Racing is the only discipline regulated by states and the only industry to do such comprehensive tracking of horses, results and statistics, as well as drug testing. No other discipline is as closely regulated or scrutinized. Who knows what goes on behind closed, and not so closed, doors in barns of other disciplines. The difference is that the other disciplines do not track, monitor and document as well as racing.
The reason the states get so involved is to protect the betting public from fraud and keep them coming to the tracks and off track betting parlors., not for altruistic reasons. It’s a very lucrative industry for those folks and they don’t want it tarnished to the point it reduces the take.
nevertheless, US racing is still not favorably comparing to international standards for medicating. This is not helping them in the PR game, which they are not exactly winning. So it doesn’t really matter what sport X is doing from a public perception department, being the best of the worst still isn’t #winning in a PR race.
Honestly, racing has a great story to tell and so many of the posts on this thread tell it. But having humpty bjillion different racing jurisdiction rules, hit or miss transparency rules and such a profoundly different set of medication rules from the rest of the world? It was never very defensible and now that a spotlight is on it, that is becoming obvious to even the most casual fan.
Regardless of why it exists, it still is regulated in a manner that most disciplines & showing avoid, and I don’t believe selling, buying, leasing has much anything to do with altruism.
FWIW, often the story that hits the public first and gets “locked in” is right even when it isn’t. Contracting something, even if the contradiction can be proven with fact over hyperbole, that first impact is hard to change.
Yes, there is no such thing as an altruistic politician!
The only difference is Lasix. Everything else is the same. And you do know that the rest of the world uses Lasix for training, just not racing, right?
Of course I do, however you do know that which goes on behind closed doors is (not yet) part of the public perception problem, right?
And there’s the issue of track surfaces which vary greatly and may not have standardized maintenance protocols.

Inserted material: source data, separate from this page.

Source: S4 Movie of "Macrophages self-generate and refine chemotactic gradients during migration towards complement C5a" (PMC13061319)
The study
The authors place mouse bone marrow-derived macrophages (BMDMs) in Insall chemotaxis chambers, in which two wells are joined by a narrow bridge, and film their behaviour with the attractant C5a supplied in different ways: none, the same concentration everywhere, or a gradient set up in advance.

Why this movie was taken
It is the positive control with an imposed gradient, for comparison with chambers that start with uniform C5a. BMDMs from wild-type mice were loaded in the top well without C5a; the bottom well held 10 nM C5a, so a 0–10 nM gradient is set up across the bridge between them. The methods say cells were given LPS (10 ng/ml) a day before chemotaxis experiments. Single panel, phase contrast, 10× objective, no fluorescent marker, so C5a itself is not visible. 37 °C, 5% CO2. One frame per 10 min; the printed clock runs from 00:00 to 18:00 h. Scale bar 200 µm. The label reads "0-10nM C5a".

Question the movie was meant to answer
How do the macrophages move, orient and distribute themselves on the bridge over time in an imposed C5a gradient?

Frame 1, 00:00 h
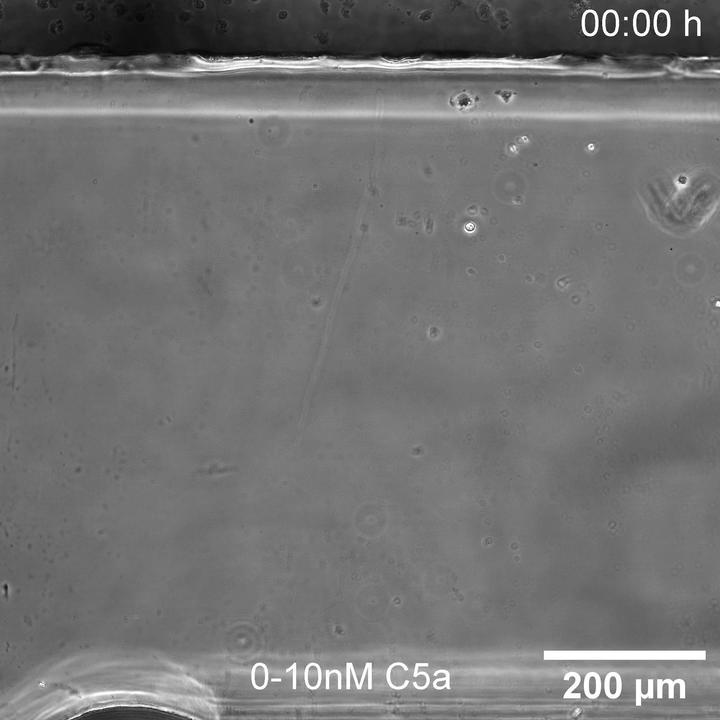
The bone marrow-derived macrophages begin as a reservoir in the C5a-free well, with a nearly empty bridge between them and the 10 nM C5a source. Many dark, granular cells lie in the upper well. Only two irregular, probably spread macrophages sit at the bridge's entrance, and the few small round bodies beyond them could be unspread cells or debris.

From other work, macrophages sense C5a mainly through C5aR1, a Gi-coupled receptor. Slightly higher receptor occupancy on the up-gradient side biases PI3K and Rac signalling, and Arp2/3-driven actin then extends a lamellipodium there while myosin retracts the rear. LPS given the day before should have left these cells inflammatory and adhesive, which may alter their shape and speed.

C5a is invisible here. For a protein of about 10 kDa, diffusion across roughly 0.7 mm should take from half an hour to a few hours, so the gradient may still be forming. The cells may also deplete C5a by binding and internalising it, making the local gradient differ from the imposed one.

The experiment tests whether macrophages enter the bridge, point toward the C5a well and keep going. A single frame shows no movement, so this sparse distribution is the baseline, with no sign yet of a directed response.

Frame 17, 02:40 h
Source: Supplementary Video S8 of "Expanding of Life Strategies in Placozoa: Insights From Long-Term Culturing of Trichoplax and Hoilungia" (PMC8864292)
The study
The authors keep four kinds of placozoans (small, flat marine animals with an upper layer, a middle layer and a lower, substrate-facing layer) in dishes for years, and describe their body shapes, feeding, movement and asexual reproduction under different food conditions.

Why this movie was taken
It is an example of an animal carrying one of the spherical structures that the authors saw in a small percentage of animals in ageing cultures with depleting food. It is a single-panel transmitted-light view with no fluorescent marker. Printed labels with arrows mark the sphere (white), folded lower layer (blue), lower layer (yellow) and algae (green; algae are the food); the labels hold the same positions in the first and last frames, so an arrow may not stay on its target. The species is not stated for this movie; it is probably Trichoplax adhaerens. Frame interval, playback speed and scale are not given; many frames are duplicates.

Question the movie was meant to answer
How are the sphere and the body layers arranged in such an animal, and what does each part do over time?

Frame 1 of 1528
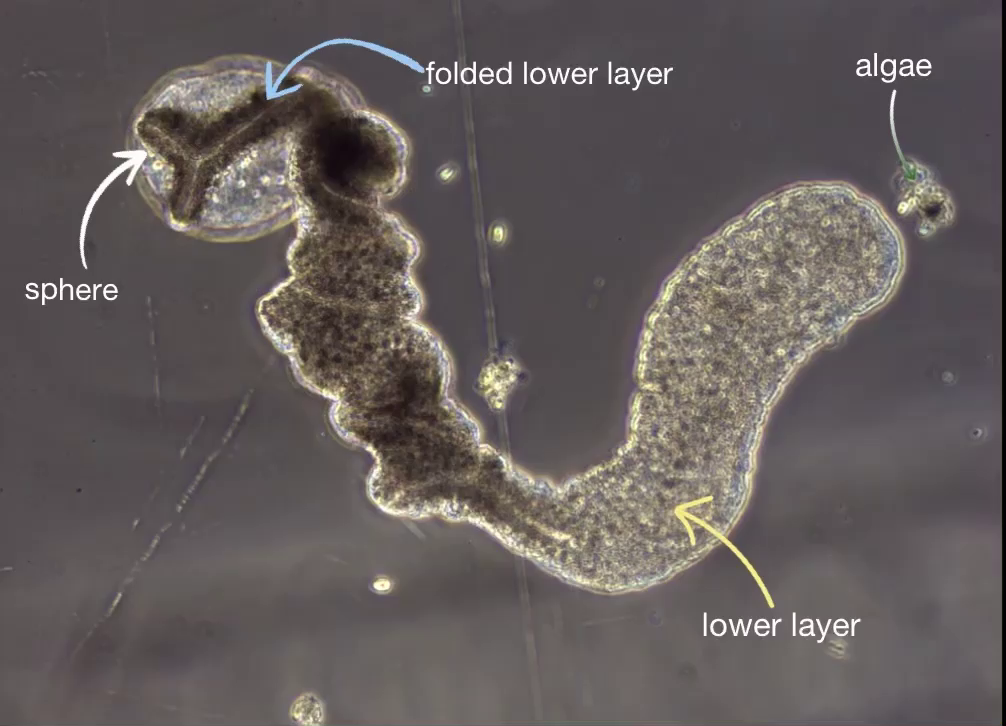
This placozoan is a ribbon of cells with no gut, muscles or neurons. In Trichoplax, the thin upper layer contracts quickly, a middle layer of branching fiber cells bridges the two epithelia, and the thick lower layer does most of the work: its cilia carry the animal over the substrate, while its gland and lipophil cells secrete and digest algae externally beneath the body. The movie asks how a spherical structure, seen in a few animals from ageing, food-depleted cultures, fits into this plan, and whether the sphere and the crawling body behave differently.

Here the body is divided into distinct states. The broad end near an algal clump is spread flat, its lower layer evenly granular within a smooth, pale rim, as expected of tissue attached for gliding and feeding. The middle is narrower, darker and scalloped, so the tissue there is probably contracted or folded, stacking more cells in the light path. At the opposite end, a thin-walled sphere encloses lower layer folded into a dense Y with a pale central seam, probably where two faces meet. The clear spaces around it suggest a fluid-filled cavity. The folded tissue seems continuous with the ribbon through a dense, rounded neck, so this lower layer is probably lifted off the substrate and not feeding. One frame cannot show movement or whether the sphere will detach.

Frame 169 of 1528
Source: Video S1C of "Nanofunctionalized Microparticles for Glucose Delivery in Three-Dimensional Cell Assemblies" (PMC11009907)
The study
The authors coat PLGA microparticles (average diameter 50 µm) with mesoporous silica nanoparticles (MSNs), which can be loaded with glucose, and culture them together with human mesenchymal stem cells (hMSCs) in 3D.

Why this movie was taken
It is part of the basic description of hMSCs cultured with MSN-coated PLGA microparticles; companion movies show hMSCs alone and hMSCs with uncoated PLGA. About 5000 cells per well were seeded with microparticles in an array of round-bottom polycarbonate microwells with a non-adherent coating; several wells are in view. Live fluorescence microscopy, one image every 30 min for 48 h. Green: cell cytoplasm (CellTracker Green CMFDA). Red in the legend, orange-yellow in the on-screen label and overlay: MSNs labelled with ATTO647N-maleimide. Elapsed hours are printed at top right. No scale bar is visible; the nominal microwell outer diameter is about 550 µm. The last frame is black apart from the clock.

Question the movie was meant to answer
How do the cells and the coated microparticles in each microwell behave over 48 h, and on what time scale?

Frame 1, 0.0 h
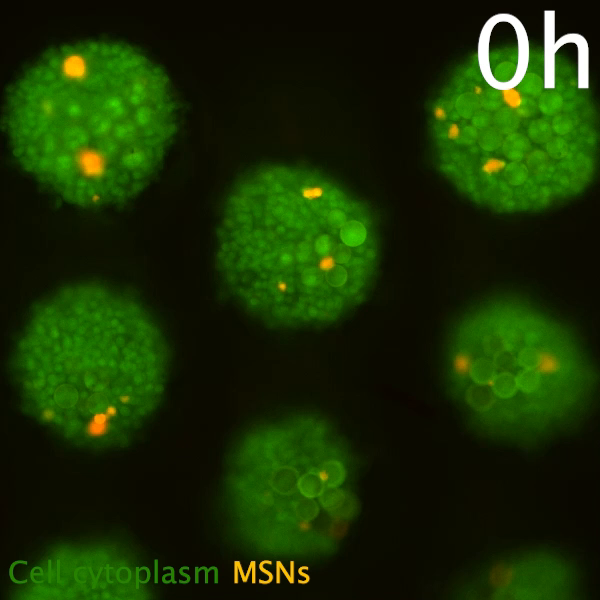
Human mesenchymal stem cells normally spread on a substrate, but these non-adherent, round-bottom wells leave them little to grip except each other and the particles. In other MSC aggregates, cadherins and integrin-bound matrix first link the cells, then actomyosin contraction pulls the loose mass into a compact spheroid. The experiment asks whether this assembly still proceeds with PLGA particles, each two to three cells wide, mixed in, and whether cells carry the MSN-coated material inward, where a glucose depot would matter most because diffusion limits supply there.

At 0 h the cells have settled but have not visibly compacted: in the better-focused wells, CellTracker resolves many small, rounded cells in a broad, grainy layer with a loose edge. CellTracker reports cytoplasm retained by cells that were metabolically competent at loading, so most probably entered the wells viable.

The larger smooth spheres are most likely the microparticles, lying among or over the cells; their glow in the cell channel probably reflects scattered light, PLGA autofluorescence or adsorbed dye. The number in view varies greatly between wells, so loads may differ, although particles on the hidden side cannot be counted. MSN signal sits in compact patches rather than an even shell around every sphere, suggesting patchy coating or clumped nanoparticles.

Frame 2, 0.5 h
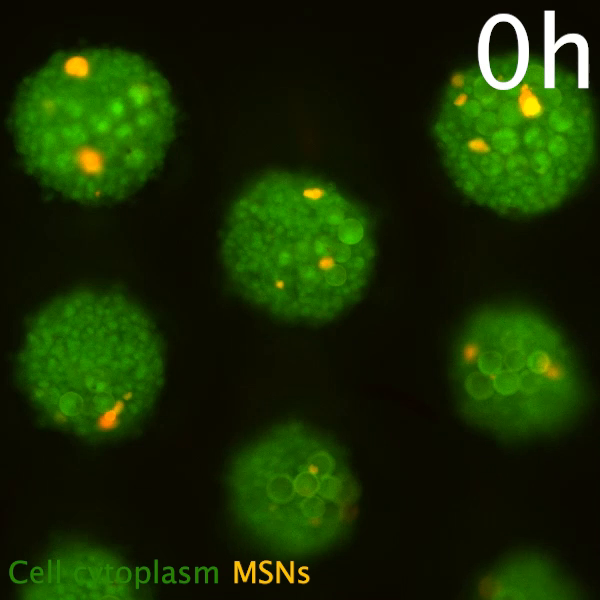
The cells have begun drawing together: every well-imaged mass is about 6–8% narrower after half an hour, and cells remain individually visible. Early cell-cell adhesion and cortical tension could produce this, but so could continued settling into the curved well, so half an hour alone does not establish active compaction.

The aggregates are also mobile as units. In the particle-rich upper-right well, the MSN patches have swung round together by about 30°. This suggests that the particles and perhaps the cell layer beneath turn as a linked mass on a wall that gives little grip. Other wells turn less, in either direction, and two hardly turn, which argues against stage movement. Uneven cell pulling or asymmetric settling of heavy particles could supply the torque; local fluid motion remains possible.

MSN patches mostly travel with this turning, so nothing yet shows cells drawing them inward.

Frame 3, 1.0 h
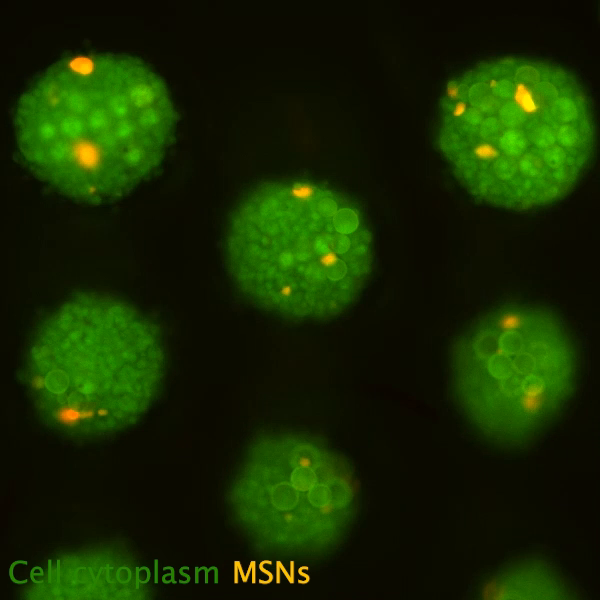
The cells are continuing to draw together: most of the better-focused masses narrow by several more percent, with the clearest change in the central well, where the margin also becomes smoother. A second step in the same direction favours active compaction through cell-cell adhesion and actomyosin tension, though settling can still contribute. Individual cells remain visible, and some hang loosely at the upper-left mass's rim, so cohesion is incomplete.

In the upper-left and central wells, the cell edge has retreated toward a peripheral MSN patch that itself hardly moves inward. The coated material is therefore not yet being buried, and may be only weakly held by the contracting cells.

Rotation continues, fastest at about 60° in the right-hand well, where MSN patches and spheres keep their spacing and so turn as one linked group. The mass at left turns nearly 50° the same way, the lower one about 30° the opposite way, and the upper two barely turn. Each mass thus behaves independently, but whether cells supply the torque remains unresolved.

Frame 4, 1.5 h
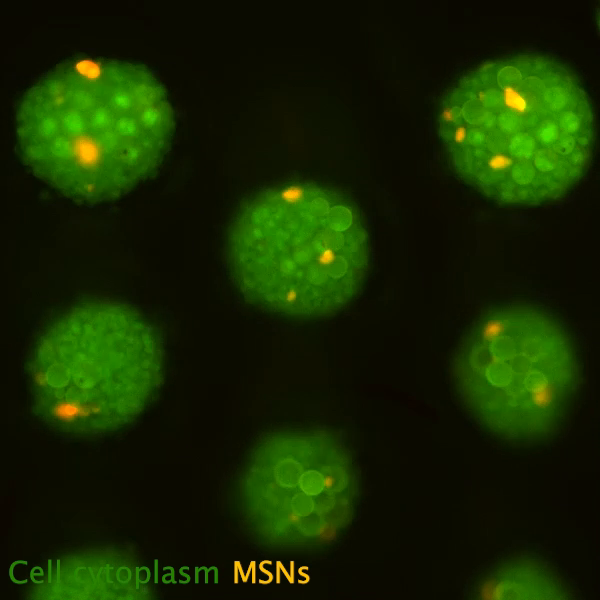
The cells are still pulling the masses together at nearly the same pace: all six tighten by about 2–5%, and fewer cells hang loose at the upper-left rim. The particle-rich upper-right mass narrows by nearly 3%, within the range of the others, so its many visible PLGA spheres do not yet measurably slow compaction; this is one well over one interval.

The two MSN patches of the upper-left mass lie about 5% closer, but the two widely separated patches in the central mass do not, although its edge has retreated. Coated material at the margin is therefore not consistently gathered inward, and nothing shows it being engulfed.

Rotation changes within each mass. The lower one turns about 70° with its spheres keeping their spacing, so adhesion or packing already locks them into one group. The upper-right mass, which turned little before, turns about 20–25°, while the left one almost stops. Such independent, intermittent turning fits shifting cell traction or slippage, though local flow is not excluded.

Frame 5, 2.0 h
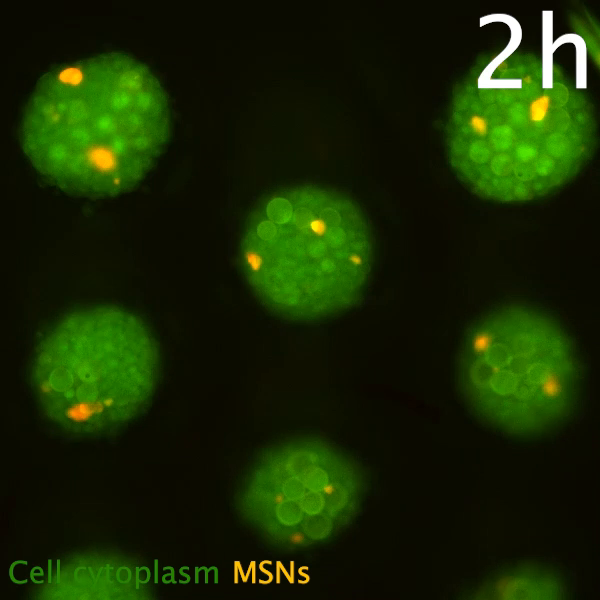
The cells go on tightening the masses without slowing, by about 3–7% in this half-hour, and each aggregate now turns substantially as one body. The central mass rotates about 90° in half an hour; its three MSN patches and neighbouring spheres keep their spacing, so particles and cells are mechanically linked. The upper-right mass turns about 60° and the lower one about 30°, both opposite to the centre; the other three turn roughly 15–20° in the central mass's direction.

If the spheres are about 50 µm across, the central rim moved around 200 µm, or 6–7 µm per minute. MSCs typically crawl at below 1 µm per minute, so passive drive, such as local flow or shifting balance on a slippery wall, now looks likelier than the cell traction I favoured.

The central cell margin retracts about 4% while MSN spacing hardly changes, so contraction so far is removing slack between cells more than gathering coated material inward. After only two hours the masses are already about 15–20% narrower than at the start. Peripheral MSNs in the upper-right mass lie behind the clock, so nothing suggests they were engulfed.

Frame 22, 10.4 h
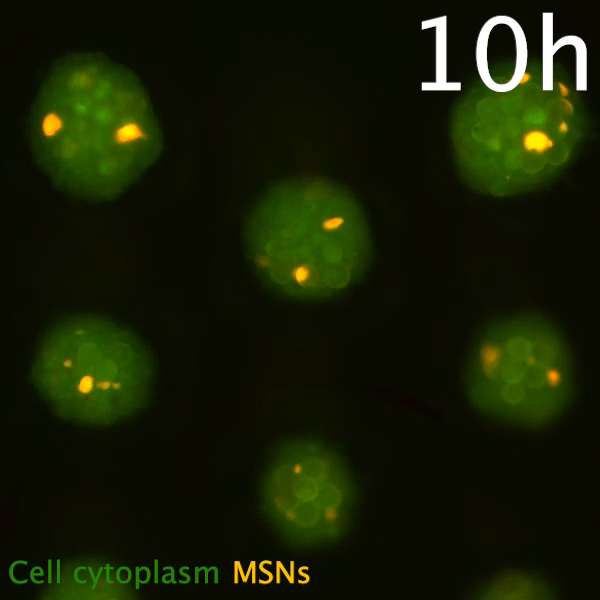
The cells have consolidated into cohesive microtissues: grainy rounded cells have largely blended into smoother surfaces, and all six masses are about 8–12% smaller across. Most of that narrowing comes before about 5–6 h; several masses then barely change until 10 h, so the fast phase of compaction is over. Over these hours sustained adhesion and actomyosin tension explain it better than settling. The upper-left mass becomes angular, probably where contracting tissue drapes over rigid spheres.

Every mass keeps turning on the way, typically 15–40° per half-hour and in no shared direction; the upper-left one swings more than 60° between 2 and 2.5 h. The net change of pose therefore hides repeated turning and rolling.

The two upper-left MSN patches are about 10% closer together, suggesting that contraction now carries coated material with it. In the left mass, a rim patch now lies near the middle, but this need not mean burial: near 10 h the central mass rearranged its visible patches and spheres within half an hour, probably by rolling over.

CellTracker is over a third dimmer while MSN patches stay bright. It fades over the same hours in the companion cultures without MSNs, so bleaching or dye loss is likelier than harm from the particles; this alone does not show death.

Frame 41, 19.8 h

But maybe that thought belongs in a different thread.
Maybe to the public it doesn’t but it does. Much of the rest of the world races primarily on turf… we don’t. When there is not turf, it’s often as not synthetic. Yes, some to race over dirt. Yes, some have tracks with both but a bit dicey, IMO, to compare injury/mortality rates without taking surface into consideration. Even comparing our turf with turf across the pond isn’t the same.
Which needs to be addressed by US racing, as that is one of the most important factors in horse safety.
Where’sMyWhite and Palm Beach, thanks for your comments. I have been hearing for a bit from some very knowledgeable and thoughtful friends (who don’t post here and thus will be nameless) that track maintenance is a huge problem and has contributed significantly to breakdowns. It ain’t Lasix, is their message. Neither is it starting horses (correctly) at 2. But that’s pretty much where the many knowledgeable and thoughtful people on this BB are too.
I agree that lasix isn’t a significant factor, but not aligning with international standards is a stupid hill to die on.
Never said or inferred other disciplines were altruistic. Just the only reason race horses get some protection is to protect the vast millions legally bet on it.
What’s the same about international racing: the use of lasix for training, the use of some therapeutic medications for training, the age of horses beginning their racing careers.
What’s different about international racing: just about everything else.
Of course it varies country to country. But the affluent countries with well-developed racing programs? Their husbandry and conditioning practices vary considerably from our own. For example, we are one of the few developed countries where horses live on-site where they primarily race, which changes training and care practices significantly.